Richard was only 19 years old when he made his life altering decision, and he set about inventing a light and sound-emitting device that stimulates specific patterns in the brain to help users enter a ‘flow state.’ In this state, the electrical impulses in each half (hemisphere) of the brain work in balance, which promotes highly effective pain relief and restores restful sleep.
Sana Relief, as the wearable product is marketed today, measures heart-rate variability to gauge the user’s nervous system state and tailor audio and visual triggers in a sequenced pattern. “One in three adults in the U.S. doesn’t get enough sleep, and 100 million Americans are in pain.
Drug free alternative to opioids for giving people choice and control in managing their pain
Sufferers turn to different medications, which have many adverse events from mood and memory impairment to severe addiction. A number of tech companies have begun trying to reduce insomnia and treat pain in recent years, but none of them really work,” says Richard. “We strive to provide each and every individual with complete relief, ensuring they live their life to the fullest and achieve freedom from pain and insomnia. We provide a therapy that has the potential to reduce opioid consumption by up to 30 percent and restore healthy, restful sleep,” he adds. Developed on the basis of 24 years of experience and more than 1300 individual trials of EEG-based research, Sana Relief is now in full scale clinical development at multiple clinical centers including Mount Sinai Hospital. Sana Relief has applications for insomnia, chronic pain, sports recovery and cognitive enhancement.

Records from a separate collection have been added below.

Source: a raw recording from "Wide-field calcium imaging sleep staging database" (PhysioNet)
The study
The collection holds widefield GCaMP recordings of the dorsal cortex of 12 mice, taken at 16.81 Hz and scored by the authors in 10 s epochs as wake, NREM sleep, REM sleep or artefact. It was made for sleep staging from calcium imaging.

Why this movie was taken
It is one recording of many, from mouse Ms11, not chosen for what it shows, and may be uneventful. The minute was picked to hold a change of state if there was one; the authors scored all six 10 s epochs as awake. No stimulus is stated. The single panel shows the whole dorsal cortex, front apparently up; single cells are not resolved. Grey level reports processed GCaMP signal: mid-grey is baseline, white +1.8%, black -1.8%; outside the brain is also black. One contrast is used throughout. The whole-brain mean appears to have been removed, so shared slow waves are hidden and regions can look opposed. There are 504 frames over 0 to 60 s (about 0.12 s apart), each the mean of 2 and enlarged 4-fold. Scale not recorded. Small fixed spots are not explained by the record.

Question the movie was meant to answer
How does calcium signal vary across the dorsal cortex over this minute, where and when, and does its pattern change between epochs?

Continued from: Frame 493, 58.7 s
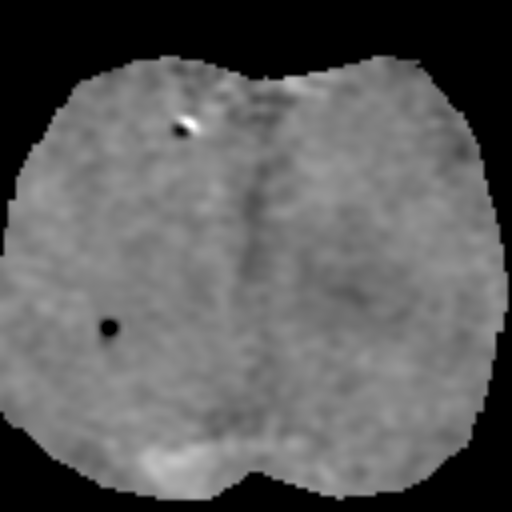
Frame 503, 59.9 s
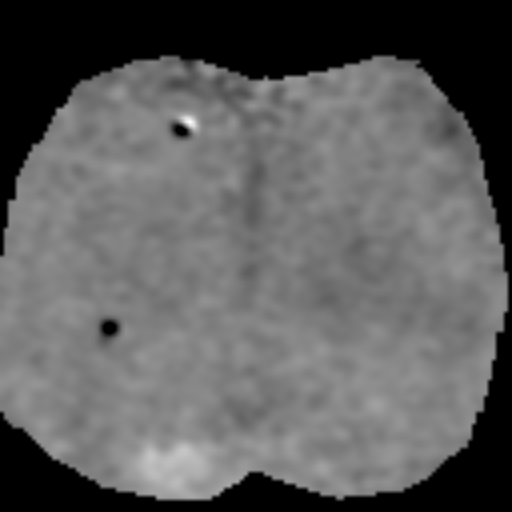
The cortex ended the minute quietly, with no new bout of neuronal firing evident. Neurons at both front-lateral margins stayed near baseline, apart from a small low patch opposite the dark spot, where the last bout had been. That could be an after-dip in activity or residual blood change.

The midline stayed mildly low, about 0.3% below baseline, with only small flicker and a slight recovery by 59.9 s, so a lasting level of sinus blood or weaker medial firing explains it better than pulsing. No regular breathing-like rhythm stands out. The fixed front spot kept its form and the rear margin did not jolt, so any displacement was small.

The rear rise on the dark-spot side persisted as a compact patch, much weaker across the midline. Lasting since the movement, about nine seconds, without a matching partner, it suits slow blood change or a lasting shift better than visual firing. The soft mid-lateral dip opposite the dark spot also persisted, so it is not mere flicker, though its cause is unclear.

Across the minute, slow one-sided margin bouts, brief paired foci and probable movements recurred on a mostly even cortex, consistent with continuous wakefulness.

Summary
Neurons across the dorsal cortex admit calcium when they fire. GCaMP pools this over many cells and neuropil, while callosal, thalamic and neuromodulatory inputs can coordinate regions. This cortex stayed mostly near baseline, interrupted by local events of three kinds. Front-lateral neurons opposite the dark spot probably fired in slow bouts lasting two to three seconds, peaking near 2.5, 15, 29.3, 41.8 and 56.3 s; the other margin had weaker slow rises at other times. Brief, compact foci appeared at both margins together (clearest at 8.3, 18.7, 32.7, 39.4, 44.3 and 51.3 s), often within 0.4 s of a jolt at the rear margin. Mid-lateral neurons, roughly somatosensory or parietal, probably contributed softer rises from 12.7 and from 23.4 to 27.2 s, strongest on one side.

The mouse probably also moved, shifting the brain and venous blood, most clearly at 11.0 to 12.4, 22.0 to 23.8, 29.2 to 29.8, 33.7 to 36.0 and 49.6 to 51.1 s. The rear margin then reversed sign within tenths of a second, and the midline surged and at times collapsed faster than even fast GCaMP decays. These signals are probably mainly vascular or mechanical. The minute ended quietly.

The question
Partly. Signal varied most at the front-lateral margins, midline and rear margin, and least across the broad cortex between them. Epochs differed in their mixture: a slow bout dominated the first; movements were strongest in the second to fourth and early in the sixth; the fifth held margin bouts with only brief jolts until 49.6 s. No lasting new pattern appeared, consistent with the authors' continuous wake score. In two other recordings of this mouse, margins and rear tended to vary less in NREM epochs, though one quiet awake epoch looked much the same. The frames at 0.0 and 59.9 s show the even baseline, 44.4 s paired foci, 15.4 and 56.4 s slow one-sided bouts, and 22.9 and 50.3 s probable displacement. Mean removal hides shared slow waves, so the movie cannot exclude sleep-like dynamics or firmly separate neurons from blood and motion.

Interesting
1. Paired front-lateral foci follow rear jolts: they rise about 0.6% on average within half a second, more than chance, whereas the slow one-sided bouts are not locked to them. A brief movement with bilateral orofacial firing could explain this; chewing and licking shift the brain in other work (PMC12119086). Confidence is high for the timing, low to moderate for firing rather than edge motion. In other recordings of this mouse the locking was clear in one and not in another. Face video and calcium-independent reflectance would test it.

2. Mid-lateral cortex rose softly around the movements at 12.8 and 23.4 to 27.2 s, well above its surroundings and with a faint opposite partner. This could be sensory feedback or shared thalamic drive. Confidence is moderate. Aligning many events to tracked movement, then blocking sensory input, would test it.

3. The midline repeatedly gained the same side branch (11.1, 22.6, 29.3, 33.9 and 50.6 s), which later appeared faintly dark at 36.3 s. This suggests a vein joining the sagittal sinus. Confidence is fairly high for a vessel, lower for blood change over displacement. A slower midline plateau of about 0.5% from 16.3 to 22 s could be blood or medial firing. A vessel map, motion tracking and multiwavelength reflectance would separate these.

SANA has been used successfully by the Virgin Challenger team, US Marines, and British SAS for cognitive performance enhancement.
SANA is about to commence FDA dialogue and review, and promises to be the world’s first truly smart device for pain relief and sleep. “Full scale clinical trials for the product are scheduled for late 2018. Our target is to get devices ready for public sale by 2019/20. More than 72,000 people died from opioids in the US in the last year alone, clearly giving people the choice of non-drug alternatives that would be of huge benefit. We are aiming to do this,” says Richard.